Franco osservò di nuovo il disegno e strinse le labbra. «No, questi tratti nitidi e la distribuzione decisa del colore non combaciano con una persona timorosa. Nel disegno non c’è alcuna esitazione. Al contrario, il vestito rosso indica piuttosto una notevole consapevolezza di sé. Naturalmente è pura interpretazione, ma credo che lei abbia un’apparenza esteriore da mantenere. Se si rivolgesse a te direttamente, dal suo punto di vista sarebbe un segnale di debolezza. Probabilmente vive un conflitto interiore, da una parte sa di aver bisogno d’aiuto, ma dall’altra deve mantenere il controllo della sua vita. Per questo ti prepara, prima di prendere contatto con te, e rivolge la tua attenzione su di lei. Ma sarà lei a decidere quando e come ti affronterà.»

Un rumore di sedie spostate interruppe la loro conversazione. Le due infermiere avevano terminato la pausa e si avviarono verso l’uscita. Sulla porta una delle due si girò verso di loro, fece un cenno del capo pronunciando a bassa voce un «buonanotte» poi uscì dalla mensa insieme alla collega.

«C’è una cosa che mi turba in particolare» riprese Jan, alzando un po’ la voce dopo che la porta si fu chiusa dietro le due donne. «Questa persona evidentemente sa molte cose di me. Conosce il mio numero di telefono alla clinica, sa dove trovarmi e che auto guido. Penso che mi tenga d’occhio. Io, al contrario, non so niente di lei.»

«Non direi proprio così» ribatté Franco. «In base a questo disegno è bionda e ha un aspetto giovanile, quando si sente inosservata. È precisa, con una tendenza alla maniacalità e probabilmente si sforza di mantenere sempre il controllo in ogni situazione. A intuito opterei per un disturbo neurologico. Inoltre sembra essersi invaghita di te. Perciò deve trovarsi da qualche parte nel tuo ambiente. Questo è già un inizio.»

Jan sospirò. «A parte la faccenda della cotta, la tua descrizione si addice a diverse donne che conosco.»

Franco guardò l’ora, poi raccolse le stoviglie sul vassoio e si alzò.

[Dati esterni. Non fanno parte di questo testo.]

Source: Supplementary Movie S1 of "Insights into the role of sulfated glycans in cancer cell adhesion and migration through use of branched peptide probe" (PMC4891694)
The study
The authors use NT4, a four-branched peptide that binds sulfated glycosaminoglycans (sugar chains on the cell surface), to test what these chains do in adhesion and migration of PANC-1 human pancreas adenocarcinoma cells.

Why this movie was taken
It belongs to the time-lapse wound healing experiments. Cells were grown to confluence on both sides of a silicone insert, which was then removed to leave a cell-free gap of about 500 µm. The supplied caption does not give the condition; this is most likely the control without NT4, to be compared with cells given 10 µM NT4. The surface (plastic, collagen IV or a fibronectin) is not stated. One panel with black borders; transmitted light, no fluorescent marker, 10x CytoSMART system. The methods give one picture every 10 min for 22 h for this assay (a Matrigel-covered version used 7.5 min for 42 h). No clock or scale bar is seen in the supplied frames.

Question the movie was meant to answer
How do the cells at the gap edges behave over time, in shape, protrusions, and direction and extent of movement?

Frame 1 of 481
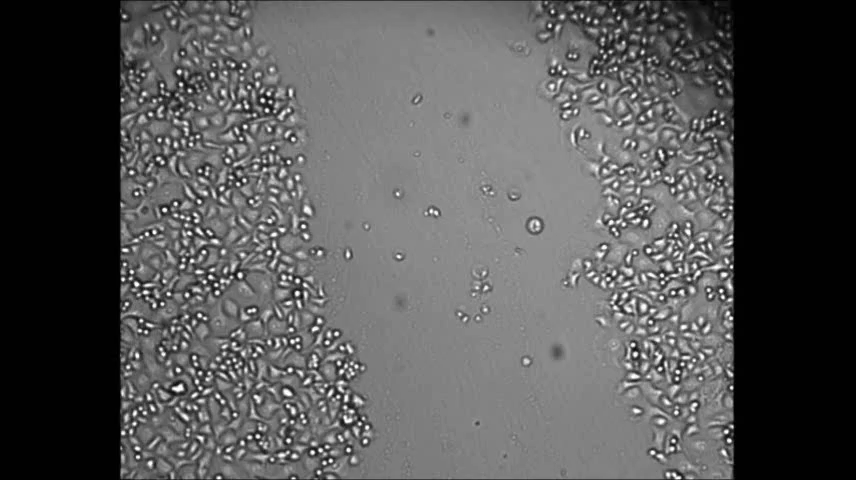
Two sheets of PANC-1 pancreatic adenocarcinoma cells face each other across a cell-free strip left by the insert, and the newly free edges give the cells open surface to invade. Such cells normally crawl by pushing out actin-driven lamellipodia, gripping the substrate through integrins, pulling forward with actomyosin and releasing the rear. Sulfated glycosaminoglycans on proteoglycans such as syndecans assist by binding matrix proteins and growth factors, and they are what NT4 would occupy. If this is the untreated control, as seems likely, it shows how edge cells protrude, keep direction and advance with those chains free.

At this point the gap is wide open and migration has barely begun. The sheets are loosely knit: spread, angular or spindle-shaped cells lie among many compact, refractile ones, with bare patches between them, so cell-cell cohesion is probably modest. The compact cells may be weakly spread, dividing or sitting on neighbours; one image cannot separate these. Most edge cells show no broad lamella toward the gap, though a few on the right margin have a thin, faint skirt or an elongated body, suggesting early spreading. The few rounded bodies within the gap were probably left when the insert came off; some may be living cells able to attach and crawl, others debris, and a single picture cannot tell which.

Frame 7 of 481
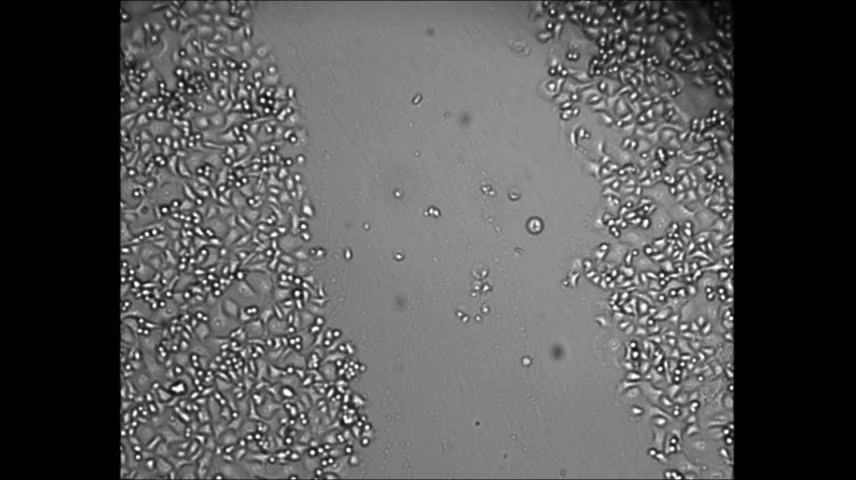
The PANC-1 cells have not moved or changed shape at all: both margins hold the same outline, no edge cell has gained a lamella, and the same spread, spindle and compact cells keep their places and neighbours deep in the sheets. The loose bodies in the gap are equally still, so nothing yet tests whether they are attached.

This stillness says nothing about cell behaviour, because these frames repeat one held picture and no time has passed in the dish. It cannot be read as a lag in which edge cells build adhesions and polarise toward the free surface; that would have to be judged from the next new picture.

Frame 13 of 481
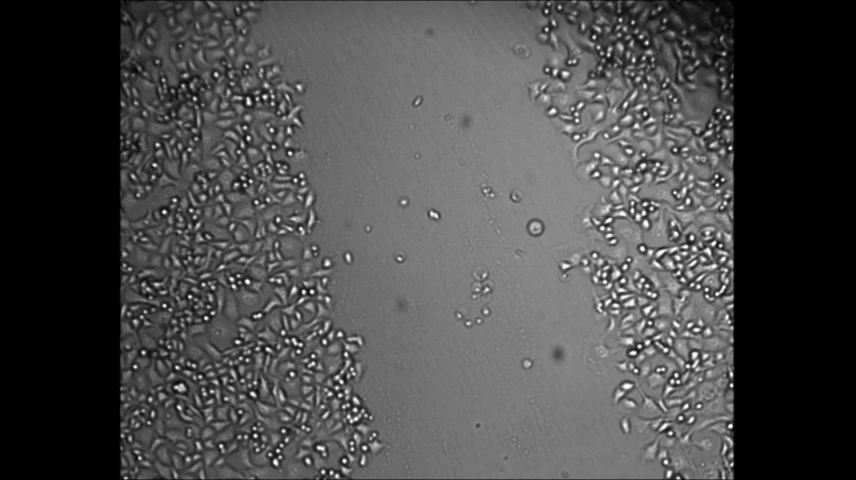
The PANC-1 sheets are actively migrating, with movement in the interior as well as at the margins. Edge cells on both sides have advanced only a little on average, about half a cell width, and by up to about a cell width in places. Behind them, many spread and compact cells have changed shape, position or neighbours. Such mixing suggests loosely coupled individual crawling rather than a rigid sheet pushed from behind.

The advance is uneven: on the right, an outlying cluster has a thin, fan-like skirt toward the open surface, probably an actin-driven lamella, and other edge cells are elongated or angular. Most isolated bodies in the gap barely move, suggesting attachment, though one has shifted and a neighbouring pair now forms a single elongated shape, so some may be living cells.

This is the first new picture since the start. Because cells throughout both sheets have already rearranged by then, any lag before migration was shorter than one picture interval.

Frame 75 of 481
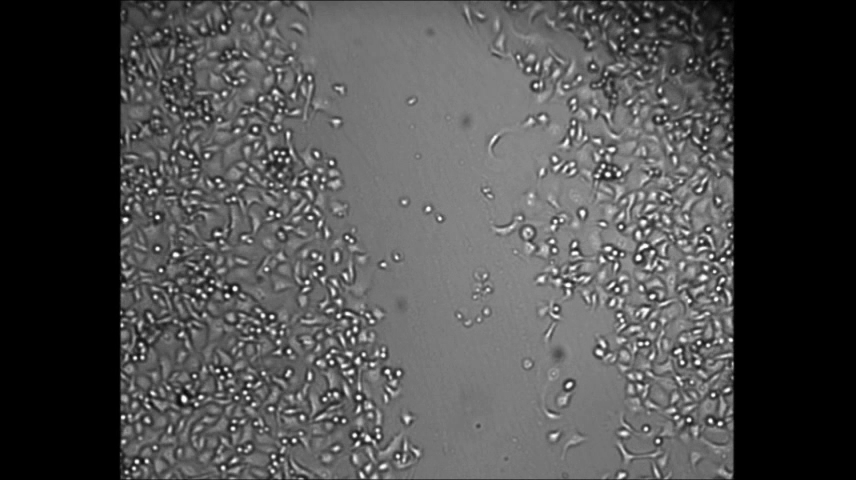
The PANC-1 cells are steadily invading from both sides, and the gap has narrowed by nearly a third since the start. The left sheet advances as a fairly continuous, ragged front. On the right, elongated and crescent-shaped cells run ahead of the sheet, some detached and some drawn out into thin processes, leaving bare pockets behind. This scatter supports weak cohesion; in other work, PANC-1 cells at a wound front carry less E- and N-cadherin than cells behind it (PMC11750806). Front cells probably pull themselves forward with their own lamellipodia and adhesions. The net bias into the gap probably comes from open space and contact inhibition by neighbours behind, although proliferation could add pressure.

One isolated body in the gap elongated and then became two separate bodies, suggesting division or a doublet coming apart. The ring-like cluster stayed fixed, while migrants reached the large round body near the right sheet.

Each picture is held for ten or twelve frames, so the cells have taken seven steps since frame 1. If the steps are about half an hour, which is a guess from the stated 22 h run, each edge is gaining very roughly 20 µm per hour, an ordinary crawling speed for carcinoma cells.

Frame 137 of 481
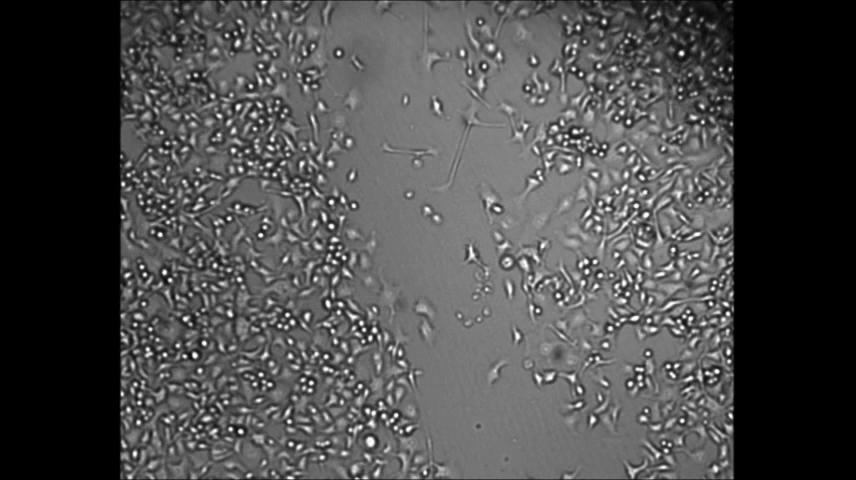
The PANC-1 cells are now invading more as scattered individuals than as two fronts, mainly from the right sheet. In the upper half, fan-shaped outliers gave way to cells with very long, thin arms reaching across much of the gap. One process first trailed back toward its sheet, so the cell body probably pulled ahead faster than rear adhesions let go; other arms may be new protrusions. The left margin advances less, though flat, faint cells with broad lamellae have detached from it. Progress is uneven: the lower right front gained little, and some outliers there shifted or rejoined neighbours.

At least some of the bodies left in the gap are living migrants: a pair near the left sheet elongated and moved to join others. The ring-like cluster stayed fixed, while the large round body shifted into the gap. Within both sheets, round cells cluster beside open patches, perhaps from rounding, division or crowding.

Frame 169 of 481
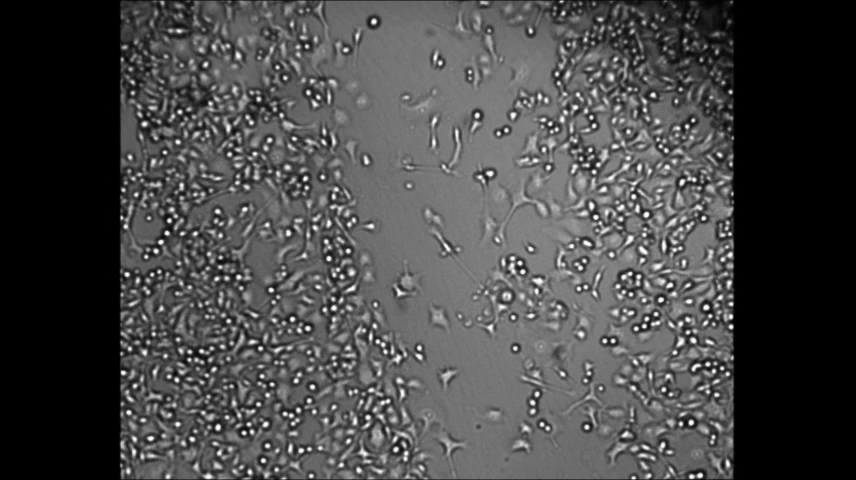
The PANC-1 cells keep invading as individuals, and the lower half of the gap, which lagged before, is now being populated. Branched and elongated outliers have left the lower right front, while flat, many-cornered cells from the left sheet stand well ahead of it. Neither continuous margin has advanced as far as these scouts.

The longest arm in the upper gap shortened to leave more compact, elongated cells, so such arms are transient, probably ending when one end loses adhesion and actomyosin pulls it in. Meanwhile, a star-shaped cell near the ring-like cluster moved farther into the gap, trailing a thin process, and a flat cell near the right margin became three-armed. Protrusions in several directions suggest exploratory, weakly persistent crawling.

An isolated scout in the upper gap probably divided: it drew in from an elongated shape, became a single large round cell, and then was replaced in place by two small adjoining bodies with no neighbour near enough to have joined it. In the right sheet, round cells gathered into a tight rosette and then loosened, which favours reversible contact or reduced spreading over division alone. The ring-like cluster remains fixed as migrants and the large round body crowd beside it.

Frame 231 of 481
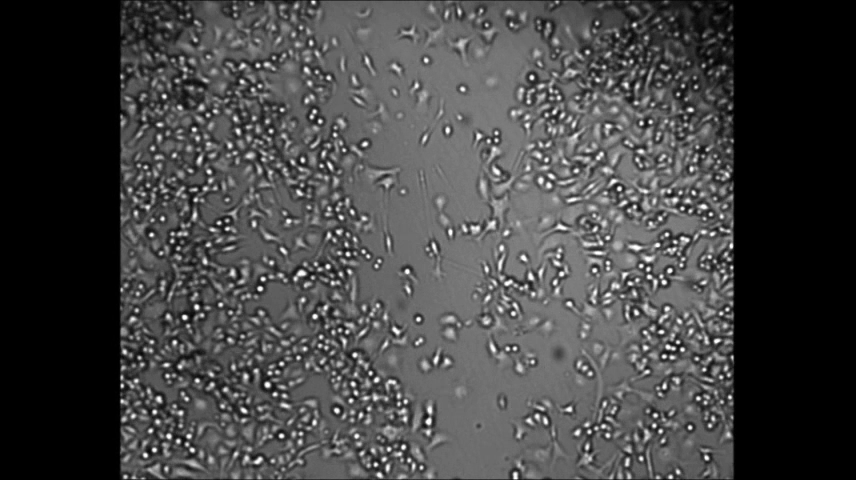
The PANC-1 cells are now colonising the upper gap from both margins, so spindle and many-cornered cells span it at cell-sized spacings without forming a continuous sheet. Cover in mid-gap there rose from about a third to a half, mostly early in the interval. The lower gap held the cover it had gained but added little, and keeps a clear corridor as the left front advances around its former scouts.

Several migrants show the pull-and-release cycle. The three-armed cell near the right margin drew one arm out very long, then the arm was lost as neighbours gathered there. In mid-gap, cells crawled along the gap rather than across it and drew out long, straight, nearly parallel threads, whose far tips stayed put as the bodies moved away. These are probably retraction fibres or tails still stuck to the substrate, which implies strong rear adhesion and movement not always aimed at closure.

Scouts are also multiplying: at least three gap cells rounded up fully and were each replaced by an adjoining pair, and some pairs then flattened as separate cells, as expected after mitosis. Behind the fronts, bare patches open in the left sheet and the right-hand rosette has dispersed, so the cells there are probably redistributing more than being pushed by crowding.

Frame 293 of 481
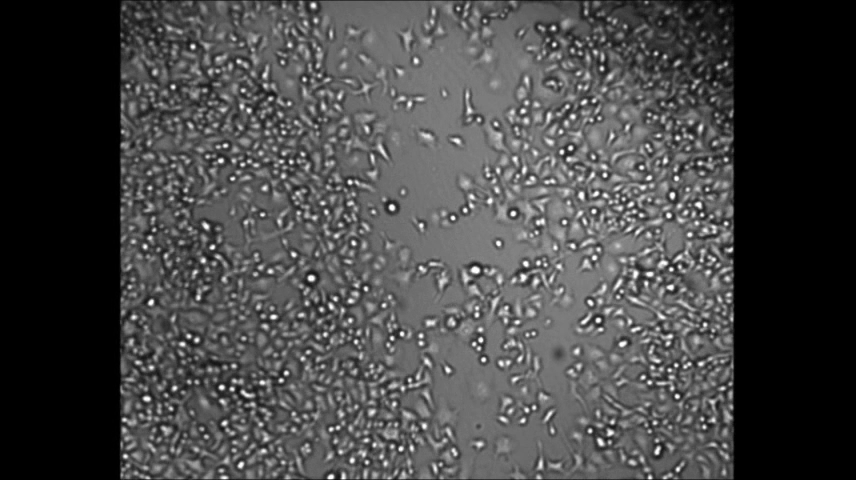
The PANC-1 sheets are now filling in and advancing as fuller margins, while a bare corridor persists between them. The largest gain is in the lower gap, where mid-gap cover rose from about half to 70%. Many cells behind the fronts are packed more closely, and the lower left sheet has closed most of its open patches even as its edge moved forward, although a patch remains midway along that sheet. Migration alone would tend to thin the sheet, so proliferation probably contributes. This weakens my view that redistribution dominated over crowding.

A flat scout near the top of the gap went through the whole sequence expected of mitosis: it contracted, stayed round for two pictures, became two adjoining bodies, and was followed by two flat cells in their place. Other large, bright, rounded cells at the margins and in the left sheet may be at the same stage.

In the upper gap, the long parallel threads are gone, as expected if retraction fibres or tails detach or withdraw. The scouts there redistributed without adding much cover: elongated cells gathered along the left margin and a central pocket cleared, while others still stand across the top. Compact and branched cells from the right now narrow the lower corridor, and new star-shaped outliers show that individual crawling continues.

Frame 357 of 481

«Devo tornare in reparto» annunciò, poi aggiunse serio «tieni gli occhi aperti, Jan. A quanto pare la tua ragazza delle rose si trova in grosse difficoltà. A giudicare dalla sua mania di controllo, presumo che non mostri all’esterno la sua vera natura.»

«Secondo te che cos’è?»

«Per come la vedo io, una persona molto disturbata. Forse anche pericolosa. Guarda le mani della bambina. Sono strette a pugno. Come un pugile pronto a combattere.»

Jan guardò la bambina con il vestito rosso. Ecco che cos’era che lo aveva spaventato così tanto la prima volta. Era la gestualità della figura disegnata. La bambina sorrideva, proprio come il gigante. Ma, al contrario del sorriso del gigante, quello della ragazzina non sembrava autentico. Era un sorriso forzato, perché lei in realtà mostrava i pugni all’osservatore.

Attento, sembrava dire, se ti avvicini troppo, dovrai vedertela con me!

«Secondo te quanto potrebbe essere pericolosa?»

Franco si strinse nelle spalle, facendo tintinnare la tazza sul vassoio che teneva in mano. «Difficile da dire. Forse non se ne rende neppure conto. Ma credo che serbi in sé un potenziale aggressivo da non sottovalutare. Contro se stessa e forse anche contro il prossimo. Dopo tutto indossa un vestito rosso, e chi conosce il linguaggio simbolico sa bene che cosa significa questo colore.»